Déficit fiscal disminuyó menos de lo esperado
Moody’s indicó que la reducción del déficit fiscal fue menor a la proyectada inicialmente.
Las estimaciones de la firma muestran que el déficit del gobierno federal y del sistema de seguridad social pasó de 5.3% del Producto Interno Bruto (PIB) en 2024 a 4.9% en 2025.
Aunque representa una disminución, la calificadora considera que el ajuste ha sido insuficiente para revertir la tendencia de deterioro observada en los últimos años.
Merino señaló que una parte importante de la consolidación fiscal alcanzada durante 2025 fue absorbida por los apoyos otorgados a Pemex, lo que limitó el avance en la corrección de las cuentas públicas.
Deuda pública mantendrá trayectoria ascendente
Uno de los principales focos de preocupación para Moody’s es el crecimiento acelerado de la deuda pública.

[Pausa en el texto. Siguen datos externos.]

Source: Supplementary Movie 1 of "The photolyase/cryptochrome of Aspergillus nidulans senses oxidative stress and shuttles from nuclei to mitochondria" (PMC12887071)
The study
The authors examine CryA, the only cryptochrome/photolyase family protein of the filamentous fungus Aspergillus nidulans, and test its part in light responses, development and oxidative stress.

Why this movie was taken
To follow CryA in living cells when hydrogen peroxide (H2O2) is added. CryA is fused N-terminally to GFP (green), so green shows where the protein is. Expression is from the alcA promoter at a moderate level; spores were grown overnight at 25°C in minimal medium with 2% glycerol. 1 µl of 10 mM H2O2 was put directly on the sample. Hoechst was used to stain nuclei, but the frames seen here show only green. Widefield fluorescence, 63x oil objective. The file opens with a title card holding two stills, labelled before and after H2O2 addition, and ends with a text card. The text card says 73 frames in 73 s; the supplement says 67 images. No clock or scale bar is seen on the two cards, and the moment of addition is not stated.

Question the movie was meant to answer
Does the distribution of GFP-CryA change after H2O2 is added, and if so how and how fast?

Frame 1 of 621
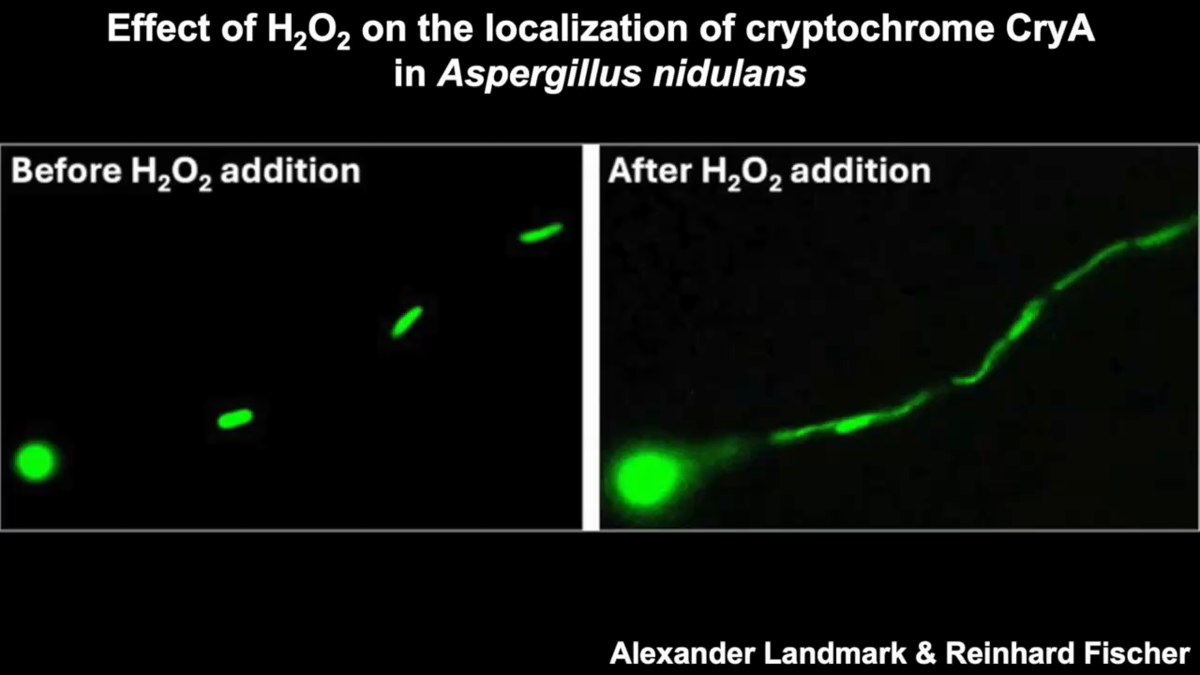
The system is a young Aspergillus nidulans germling: a swollen spore that has sent out a germ tube, a hypha in which several nuclei share one cytoplasm. CryA is a flavin-binding protein of the cryptochrome/photolyase family. Earlier work gave it DNA-repair activity and a role in restraining sexual development under UVA and blue light, both of which fit a nuclear protein. H2O2 crosses membranes within seconds and oxidises protein thiols, so the experiment asks whether oxidative stress alone, rather than light, can move CryA between compartments.

This title card shows only two chosen endpoints. Before H2O2, GFP-CryA is concentrated in three separate, elongated bodies spaced along the germ tube, almost certainly nuclei, although the Hoechst signal is not shown. The hypha between them is dark, so little CryA is detectable in the cytoplasm. The round body at the end is probably the spore, where thickness and overlapping nuclei could hide any detail.

After H2O2, GFP-CryA also marks long, thin threads along the hypha, while brighter nucleus-like swellings remain, so the nuclei have probably not emptied. The threads resemble tubular mitochondria, but ER, cytoplasm squeezed between vacuoles or deformed nuclei remain possible. The raised background suggests different display scaling, so the stills cannot show how much protein moved, or how fast.

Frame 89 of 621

Según sus cálculos, la deuda del gobierno federal representaba alrededor de 40% del PIB en 2023; para 2025 ya se aproxima a 50%, lo que implica un incremento cercano a 10 puntos porcentuales en apenas dos años.
Bajo su escenario base, la calificadora prevé que esta tendencia continúe y que la deuda alcance aproximadamente 55% del PIB hacia 2028.

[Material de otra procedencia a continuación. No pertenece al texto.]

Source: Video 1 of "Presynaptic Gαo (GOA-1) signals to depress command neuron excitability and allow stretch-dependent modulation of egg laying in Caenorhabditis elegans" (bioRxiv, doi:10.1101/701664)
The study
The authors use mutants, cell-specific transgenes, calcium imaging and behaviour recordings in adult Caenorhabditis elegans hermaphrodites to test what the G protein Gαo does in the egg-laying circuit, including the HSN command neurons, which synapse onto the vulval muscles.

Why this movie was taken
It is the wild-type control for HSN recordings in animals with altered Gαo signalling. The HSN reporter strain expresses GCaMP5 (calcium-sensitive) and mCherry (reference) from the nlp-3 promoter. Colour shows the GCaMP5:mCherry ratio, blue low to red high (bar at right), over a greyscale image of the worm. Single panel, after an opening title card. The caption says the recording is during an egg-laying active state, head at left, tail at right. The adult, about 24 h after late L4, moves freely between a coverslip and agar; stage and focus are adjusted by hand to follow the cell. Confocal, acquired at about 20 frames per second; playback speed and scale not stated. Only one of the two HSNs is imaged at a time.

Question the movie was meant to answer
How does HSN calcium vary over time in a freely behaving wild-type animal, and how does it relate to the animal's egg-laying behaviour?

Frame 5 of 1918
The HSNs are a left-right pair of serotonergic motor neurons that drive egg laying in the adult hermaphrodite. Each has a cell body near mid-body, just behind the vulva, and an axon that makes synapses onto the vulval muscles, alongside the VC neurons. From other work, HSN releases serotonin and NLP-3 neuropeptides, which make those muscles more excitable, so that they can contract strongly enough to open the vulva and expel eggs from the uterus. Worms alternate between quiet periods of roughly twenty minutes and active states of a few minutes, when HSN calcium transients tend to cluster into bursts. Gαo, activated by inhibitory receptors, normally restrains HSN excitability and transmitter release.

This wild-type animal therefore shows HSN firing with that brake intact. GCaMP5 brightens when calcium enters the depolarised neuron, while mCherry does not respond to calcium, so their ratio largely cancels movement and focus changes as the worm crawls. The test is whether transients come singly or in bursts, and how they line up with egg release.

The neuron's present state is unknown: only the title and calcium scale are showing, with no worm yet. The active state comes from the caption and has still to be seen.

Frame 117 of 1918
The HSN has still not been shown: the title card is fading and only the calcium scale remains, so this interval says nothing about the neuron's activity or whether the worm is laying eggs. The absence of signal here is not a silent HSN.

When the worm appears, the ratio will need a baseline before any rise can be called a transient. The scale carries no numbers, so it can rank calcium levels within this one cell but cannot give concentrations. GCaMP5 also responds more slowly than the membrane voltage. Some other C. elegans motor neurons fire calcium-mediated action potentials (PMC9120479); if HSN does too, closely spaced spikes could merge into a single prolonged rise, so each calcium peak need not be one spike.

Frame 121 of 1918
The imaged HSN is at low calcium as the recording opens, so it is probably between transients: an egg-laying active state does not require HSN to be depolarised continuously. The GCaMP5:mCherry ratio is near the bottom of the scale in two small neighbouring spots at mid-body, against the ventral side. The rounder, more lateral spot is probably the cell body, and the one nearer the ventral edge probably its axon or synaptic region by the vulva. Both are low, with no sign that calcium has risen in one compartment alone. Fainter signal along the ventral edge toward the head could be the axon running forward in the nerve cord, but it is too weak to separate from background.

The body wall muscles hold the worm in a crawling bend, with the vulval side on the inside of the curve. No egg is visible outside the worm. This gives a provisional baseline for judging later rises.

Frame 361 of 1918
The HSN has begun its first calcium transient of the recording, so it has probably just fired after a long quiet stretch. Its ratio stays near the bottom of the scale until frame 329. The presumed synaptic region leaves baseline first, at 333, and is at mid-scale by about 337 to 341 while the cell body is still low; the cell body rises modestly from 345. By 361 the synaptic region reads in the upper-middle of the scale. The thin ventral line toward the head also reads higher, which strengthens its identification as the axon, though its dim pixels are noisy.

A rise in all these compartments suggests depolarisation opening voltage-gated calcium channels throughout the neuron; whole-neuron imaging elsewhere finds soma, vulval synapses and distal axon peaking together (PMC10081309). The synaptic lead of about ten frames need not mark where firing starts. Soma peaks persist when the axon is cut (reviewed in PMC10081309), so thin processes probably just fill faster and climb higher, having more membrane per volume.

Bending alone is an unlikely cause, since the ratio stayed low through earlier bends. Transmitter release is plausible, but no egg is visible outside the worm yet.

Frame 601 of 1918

“Nuestro pronóstico actual en el escenario base es que la carga de la deuda del gobierno federal se aproxime al 55 por ciento del producto interno bruto (PIB) hacia el 2028”, explicó Merino.

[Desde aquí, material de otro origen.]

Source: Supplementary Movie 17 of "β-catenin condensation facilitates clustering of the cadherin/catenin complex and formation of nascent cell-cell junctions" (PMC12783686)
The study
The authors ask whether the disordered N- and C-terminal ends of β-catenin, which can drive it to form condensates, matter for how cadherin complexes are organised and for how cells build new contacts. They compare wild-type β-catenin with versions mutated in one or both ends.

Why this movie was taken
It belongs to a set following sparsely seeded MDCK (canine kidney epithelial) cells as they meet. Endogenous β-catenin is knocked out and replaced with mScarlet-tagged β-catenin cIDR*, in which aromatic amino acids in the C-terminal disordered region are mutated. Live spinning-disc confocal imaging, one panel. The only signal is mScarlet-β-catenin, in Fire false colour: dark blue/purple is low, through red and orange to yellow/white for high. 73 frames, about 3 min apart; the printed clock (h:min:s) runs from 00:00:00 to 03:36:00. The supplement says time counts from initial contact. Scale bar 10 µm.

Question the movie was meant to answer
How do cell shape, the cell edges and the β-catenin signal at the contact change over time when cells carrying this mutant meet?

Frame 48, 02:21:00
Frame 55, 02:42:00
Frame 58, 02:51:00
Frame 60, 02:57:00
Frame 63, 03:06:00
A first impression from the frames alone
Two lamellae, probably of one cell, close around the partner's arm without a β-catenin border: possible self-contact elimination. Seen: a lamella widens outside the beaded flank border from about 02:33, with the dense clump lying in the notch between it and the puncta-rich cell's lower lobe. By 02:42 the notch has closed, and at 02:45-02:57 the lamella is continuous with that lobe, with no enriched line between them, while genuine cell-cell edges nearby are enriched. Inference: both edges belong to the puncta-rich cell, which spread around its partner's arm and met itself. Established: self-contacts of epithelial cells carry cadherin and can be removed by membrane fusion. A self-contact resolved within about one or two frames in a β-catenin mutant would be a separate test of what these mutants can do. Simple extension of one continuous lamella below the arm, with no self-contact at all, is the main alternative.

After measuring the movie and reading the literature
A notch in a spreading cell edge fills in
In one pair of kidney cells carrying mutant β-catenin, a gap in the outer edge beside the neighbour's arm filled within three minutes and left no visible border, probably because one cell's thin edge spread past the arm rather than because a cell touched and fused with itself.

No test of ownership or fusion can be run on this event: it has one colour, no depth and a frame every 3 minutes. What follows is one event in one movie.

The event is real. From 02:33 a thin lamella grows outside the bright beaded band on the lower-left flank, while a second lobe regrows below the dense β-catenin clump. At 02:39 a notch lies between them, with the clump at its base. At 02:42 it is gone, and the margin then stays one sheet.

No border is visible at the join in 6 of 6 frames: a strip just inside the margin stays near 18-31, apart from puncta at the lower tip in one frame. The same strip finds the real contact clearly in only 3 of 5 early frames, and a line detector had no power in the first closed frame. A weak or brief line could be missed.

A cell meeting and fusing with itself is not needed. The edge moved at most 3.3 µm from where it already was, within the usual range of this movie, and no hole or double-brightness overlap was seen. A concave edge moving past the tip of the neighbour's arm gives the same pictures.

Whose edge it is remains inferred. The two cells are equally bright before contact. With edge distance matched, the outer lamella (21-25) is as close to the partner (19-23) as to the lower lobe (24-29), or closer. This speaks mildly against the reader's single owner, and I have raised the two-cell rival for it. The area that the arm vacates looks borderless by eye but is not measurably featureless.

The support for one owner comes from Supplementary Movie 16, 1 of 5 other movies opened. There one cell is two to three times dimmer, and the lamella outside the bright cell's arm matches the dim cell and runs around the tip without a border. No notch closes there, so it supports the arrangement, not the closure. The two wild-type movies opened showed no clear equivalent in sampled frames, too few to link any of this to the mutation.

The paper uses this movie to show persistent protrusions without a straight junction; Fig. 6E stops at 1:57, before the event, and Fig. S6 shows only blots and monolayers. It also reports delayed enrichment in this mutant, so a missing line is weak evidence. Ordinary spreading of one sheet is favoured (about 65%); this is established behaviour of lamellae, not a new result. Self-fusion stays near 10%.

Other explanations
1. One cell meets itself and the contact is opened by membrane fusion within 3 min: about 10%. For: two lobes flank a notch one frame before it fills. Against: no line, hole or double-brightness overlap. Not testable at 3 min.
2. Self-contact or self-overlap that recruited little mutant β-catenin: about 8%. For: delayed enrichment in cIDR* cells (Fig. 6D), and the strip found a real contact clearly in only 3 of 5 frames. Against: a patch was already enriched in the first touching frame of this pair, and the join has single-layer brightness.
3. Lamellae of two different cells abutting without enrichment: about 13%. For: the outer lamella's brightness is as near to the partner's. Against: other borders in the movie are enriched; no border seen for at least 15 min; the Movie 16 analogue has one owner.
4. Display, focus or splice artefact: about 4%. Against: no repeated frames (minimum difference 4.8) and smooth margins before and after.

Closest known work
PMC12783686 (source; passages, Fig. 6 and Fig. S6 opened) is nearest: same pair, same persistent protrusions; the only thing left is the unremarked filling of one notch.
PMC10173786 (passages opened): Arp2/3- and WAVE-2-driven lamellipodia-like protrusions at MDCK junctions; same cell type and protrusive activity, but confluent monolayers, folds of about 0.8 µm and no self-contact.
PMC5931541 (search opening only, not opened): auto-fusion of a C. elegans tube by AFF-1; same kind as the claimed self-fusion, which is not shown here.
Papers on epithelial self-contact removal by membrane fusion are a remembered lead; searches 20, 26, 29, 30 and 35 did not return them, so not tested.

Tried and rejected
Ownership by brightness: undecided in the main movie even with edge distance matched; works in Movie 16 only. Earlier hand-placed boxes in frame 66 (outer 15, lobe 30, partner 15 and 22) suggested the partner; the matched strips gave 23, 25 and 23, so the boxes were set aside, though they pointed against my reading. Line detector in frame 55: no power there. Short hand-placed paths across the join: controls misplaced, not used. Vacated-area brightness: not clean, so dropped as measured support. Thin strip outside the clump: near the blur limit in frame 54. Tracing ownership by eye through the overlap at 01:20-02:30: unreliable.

La firma considera que este nivel acerca a México al promedio de los países que integran la categoría Baa, reduciendo la ventaja relativa que anteriormente mantenía frente a economías con calificaciones similares.
Aumenta el costo financiero del endeudamiento
Otro factor que genera preocupación es el incremento en el costo de la deuda pública.
Actualmente, el gobierno federal destina alrededor de 17% de sus ingresos al pago de intereses, una proporción considerablemente superior a la registrada en 2021, cuando se ubicaba entre 10% y 11%.
De acuerdo con Moody’s, el aumento de los déficits fiscales y el contexto de tasas de interés elevadas han provocado que una mayor parte de los recursos públicos se destinen al servicio de la deuda.
Esta situación limita la capacidad del gobierno para canalizar recursos hacia sectores prioritarios como infraestructura, salud, educación, seguridad y programas sociales.
Moody’s observa menor fortaleza en la disciplina fiscal
La calificadora también expresó preocupación por el debilitamiento de algunos mecanismos de disciplina fiscal observados desde 2023.
Según Merino, diversos parámetros contemplados en las reglas fiscales mexicanas han dejado de cumplirse plenamente, lo que afecta la credibilidad y previsibilidad de los ajustes fiscales futuros.
A juicio de la firma, este escenario puede influir en la percepción de los inversionistas y aumentar los costos de financiamiento, como ha ocurrido en otras economías de la región.
México mantiene fortalezas estructurales
Pese a los desafíos fiscales, Moody’s decidió mantener una perspectiva estable para la calificación soberana del país.
La agencia destacó que México conserva importantes fortalezas estructurales, entre ellas una economía diversificada, una estrecha integración comercial y productiva con Estados Unidos, instituciones macroeconómicas consolidadas y un banco central con alta credibilidad.
Además, considera que las autoridades cuentan con capacidad para reducir gradualmente los desequilibrios fiscales y recuperar parte de la estabilidad financiera en los próximos años.
Riesgos que podrían afectar la calificación
Moody’s advirtió que la evolución de la economía mexicana seguirá siendo un factor determinante para la evaluación crediticia del país.
Entre los riesgos identificados se encuentran un crecimiento económico persistentemente bajo, mayores requerimientos de apoyo financiero a Pemex y dificultades para consolidar las finanzas públicas.
La calificadora señaló que, si las políticas económicas no logran contener el deterioro fiscal o si se presenta un impacto significativo sobre la actividad económica, podrían surgir nuevas presiones negativas sobre la calificación soberana en el futuro.